I was just wondering what everyone else did. Apparently most people just copy and paste from text and plop that shit into WordPress, save and call it a day. If you looked at that code though, you might see a footprint or two that tells Google that your copy was pasted from another source and not written directly within WordPress.

I'm going to give notepad another shot with the method that -God- suggests using find/replace. It sounds like that will shave a few steps out of this madness.
 
Went past 10 minutes testing things, here's my addition:

With the method that -God- suggests, that doesn't solve the issue either because magic quotes without proper HTML coding is used, double spaces (sometimes 5 spaces) are left, magic quotes has to be F/R, etc.
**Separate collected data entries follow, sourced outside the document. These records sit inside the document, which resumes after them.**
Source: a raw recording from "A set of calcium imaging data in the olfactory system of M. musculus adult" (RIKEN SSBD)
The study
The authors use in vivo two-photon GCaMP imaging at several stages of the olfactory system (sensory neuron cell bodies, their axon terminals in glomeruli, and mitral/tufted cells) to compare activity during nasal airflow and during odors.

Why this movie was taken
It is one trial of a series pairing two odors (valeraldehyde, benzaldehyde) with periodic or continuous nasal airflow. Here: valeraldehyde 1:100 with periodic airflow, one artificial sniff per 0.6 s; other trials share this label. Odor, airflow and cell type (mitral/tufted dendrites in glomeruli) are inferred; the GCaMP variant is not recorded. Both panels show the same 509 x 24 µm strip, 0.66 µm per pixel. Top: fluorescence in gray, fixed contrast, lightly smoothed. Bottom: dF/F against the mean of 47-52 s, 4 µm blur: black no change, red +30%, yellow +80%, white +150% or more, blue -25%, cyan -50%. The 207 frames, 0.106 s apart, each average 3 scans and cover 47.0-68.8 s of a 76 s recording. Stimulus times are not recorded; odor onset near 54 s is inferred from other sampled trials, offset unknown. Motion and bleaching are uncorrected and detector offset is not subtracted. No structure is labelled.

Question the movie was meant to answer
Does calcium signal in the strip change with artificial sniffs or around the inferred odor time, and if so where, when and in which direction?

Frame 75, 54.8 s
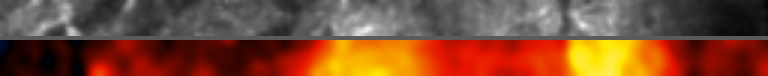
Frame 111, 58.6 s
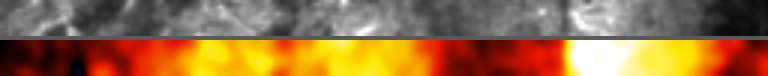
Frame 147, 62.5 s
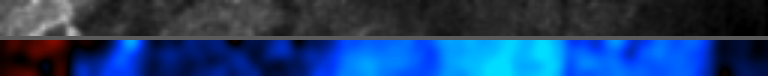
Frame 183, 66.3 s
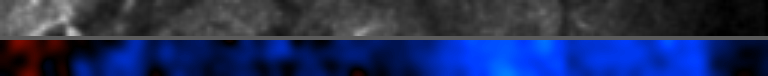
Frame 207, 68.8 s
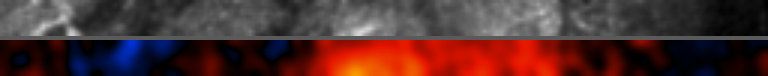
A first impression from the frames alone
Post-odor calcium falls well below the between-sniff trough, exposing a tonic component. Seen: before the odor the tissue between the hotspots bottoms out at about a quarter below its mean each sniff. After about 61 s it sits at half or more below. Beyond the gap calcium settles about 30% below its mean, although pre-odor sniff troughs there were shallow. Losing the sniff bursts alone should return calcium to a between-sniff floor. Going far below it means either that those troughs were not a floor, because calcium summates or tonic drive continues between sniffs, or that the dendrites are actively held down. Known: suppression in these dendrites mostly accompanies reduced glutamate input (PMC8059884). Inference: mitral/tufted tufts carry a standing sensory or intrinsic drive that odor history can switch off for about two seconds, most strongly where airflow sensitivity is highest.

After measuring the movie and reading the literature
Smell leaves nerve tufts briefly below resting calcium
For a few seconds after a smell ends, calcium in one strip of mouse olfactory bulb falls below its lowest level between puffs of plain air, and in two of two trials with steady airflow it also falls below the steady level, suggesting that ongoing activity in plain air is briefly lost after a smell.

The deciding test, stopping airflow without odor, is not in the movies opened, and no measurement here identifies a cause.

Each puff of air raises calcium in these inferred mitral/tufted tufts. The first reader noticed that after odor the tissue sinks well below the trough between puffs. It does. In the stretch ending at the dark gap, troughs average 36% below the mean and the post-odor minimum is 76% below. My first bin count used a criterion that chance often meets; a stricter one, below the absolute pre-odor minimum, holds in 46 to 51 of 51 tissue bins in each of six movies, and in 25 of 25 in the four stretches right of the left hotspot. The far-left reference does not dim consistently, image shift is under half a micrometer, and in this movie the left hotspot keeps the puff rhythm. Percentages depend on detector offset; the ordering does not.

Does the dip expose a tonic component? In the periodic trials, tests disagree. The decay measured at odor offset is slow enough to leave troughs about as high as those seen, or higher. But odor may clear slowly, and the first puff responses during recovery leave smaller residuals, so decay covers most of the trough in the key stretch and perhaps half of it just beyond the gap. The remainder may be tonic drive or broader transients.

The continuous-airflow trials are clearer. With no bursts to sum, calcium before odor stands at 1.6 to 2.4 times the post-odor floor in the four stretches, in two of two trials. It then stays beyond 3 SD below its mean for 2.0 to 6.9 s, against at most one frame before odor. Ongoing signal under steady air is thus seen and its loss is seen. I no longer claim a floor common to both airflow patterns: reference brightness differs nearly twofold between movies, floors differ between odors, and the left hotspot does not match.

Reduced input after sensory adaptation is my leading explanation (about 55%), consistent with reports that mitral/tufted suppression accompanies reduced glutamate. Active inhibition and a partial fall in airflow remain possible. The claim that the effect is strongest where airflow sensitivity is highest is weak.

Airflow-dependent basal glomerular activity is already published, as is odor habituation. What is left as new is the transient loss of that activity after odor. All six movies show what appears to be one strip, and the probable source paper could not be read.

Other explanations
Active inhibition in the bulb (granule or periglomerular cells, feedback): not excluded, about 25%.
Reduced airflow from valve switching at odor offset: complete loss is unlikely because A keeps the sniff rhythm in the main movie, but A's modulation also fell by about 40%, so a partial drop is open, about 15%. Against it, D keeps sniff modulation after benzaldehyde, and continuous-airflow recovery differs by stretch (half-recovery 1.0-4.6 s).
Odor acting as antagonist while clearing: about 5%; B-E were all excited by both odors.
Slow drift or focus change: not the cause of the abrupt dip, since the left reference holds within each movie. It may contribute to incomplete recovery in continuous trials (C at 0.85 and 0.81 of its pre-odor mean after 67 s). Bleaching, motion, laser dip or blood absorption as main cause: under 3%.
Averaging and display: averaging three scans attenuates the sniff fundamental by about 5% and its second harmonic by 19%, too little to turn the troughs into the floor and irrelevant to the continuous trials. Gamma and offset change percentages, not order. The 47.0-68.8 s excerpt removes any airflow-off baseline and full recovery.

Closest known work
Nearest: PMC13116878 (passages read). Awake mouse glomeruli (sensory axons, periglomerular and mitral/tufted cells together) have stable basal calcium driven partly by airflow, lowered by nostril plugging and TTX. Same: standing, airflow-dependent activity. Left as new: its transient loss after a few seconds of odor, below both the sniff trough and the steady-flow level.
PMC8059884 (passages read): mitral/tufted calcium suppression nearly always accompanies reduced glutamate; its suppression window ends 0.5 s after odor offset.
PMC4585128 (passages read): 30 s of odor reduces later odor responses for minutes; much slower, tested with odor.
PMC6597857 (passages read): artificial inhalation at 0.25 Hz; clean-air responses rare. No post-odor floor in those passages.
PMC3578271 (passages read): OFF and inhibited juxtaglomerular cells; says inhibited signals had not been seen in sensory axon recordings.
PMC5719977 and PMC6397952 (passages read): history dependence and concentration decrements; no matching floor measurement in those passages.
PMC4672005 (passages read): odor intensity and adaptation; none on a post-odor floor.
PMC7378796 (passages read): sniff-locking without odor.
PMC8474650 (opened): no passage on undershoot matched.
PMC3761593, on odor 'afterimages', is not in the open collection.

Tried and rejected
Same floor whatever the airflow pattern: withdrawn. Floors in B-E agree within an odor (valeraldehyde 8.6/8.5, 6.8/6.2, 10.1/9.8, 3.8/3.7, movies 54/52), but A does not (14.9/16.7), valeraldehyde and benzaldehyde floors differ (D about 10 versus 12), and left-reference brightness ranges from 36.7 to 19.5 across movies, so absolute comparison between movies is unsafe.
Decay alone accounting for every trough: withdrawn, because early recovery sniffs leave smaller residuals than pre-odor, especially in D. Undoing the gamma or not does not change this.
51 of 51 bins by 10th percentile: replaced, since chance passes most bins.
'Strongest where airflow sensitivity is highest': the drop correlates with sniff amplitude in periodic movies (rho -0.78 to -0.89), but shared F0 and summation make this expected. Under continuous valeraldehyde, steady/floor ratios are nearly equal in B-E (2.17-2.41), only A low at 1.16.
Drop scaling with odor response: rho -0.02 to 0.22 in periodic movies, -0.69 and -0.79 in continuous ones; inconsistent.
'About two seconds': varies. First sniff in C returns by 61.9-63.0 s; continuous trials stay low for 2.0-6.9 s in B-E.
B overshoots afterward in 4 of 4 periodic trials (1.41-1.47 times its pre-odor mean); not explained here.
One script failed on syntax and was rerun.

To me, there seems to be a need here that someone should fill. A proper doc to HTML converter that writes clean code, removes added spacing, converts magic quotes to normal quotes and other Word junk, etc. I'm not a programmer....
 
Finally solved my issue with one program. Word Cleaner but the damn thing is $99. Anyway, the demo was impressive. I edited the template for converting doc to XHTML to do a find/replace of magic quotes and other Word-entered characters, converted a doc file, and it wrote really nice code.

My favorite part of it? It does BATCHES of files. Select an entire folder of DOC files and convert it. Takes a few seconds to do 25 files. The time saved is worth $99 but a tip, switch the currency to the EURO and you'll save $10 or so due to the current conversion to USD being favorable (if you want to license it).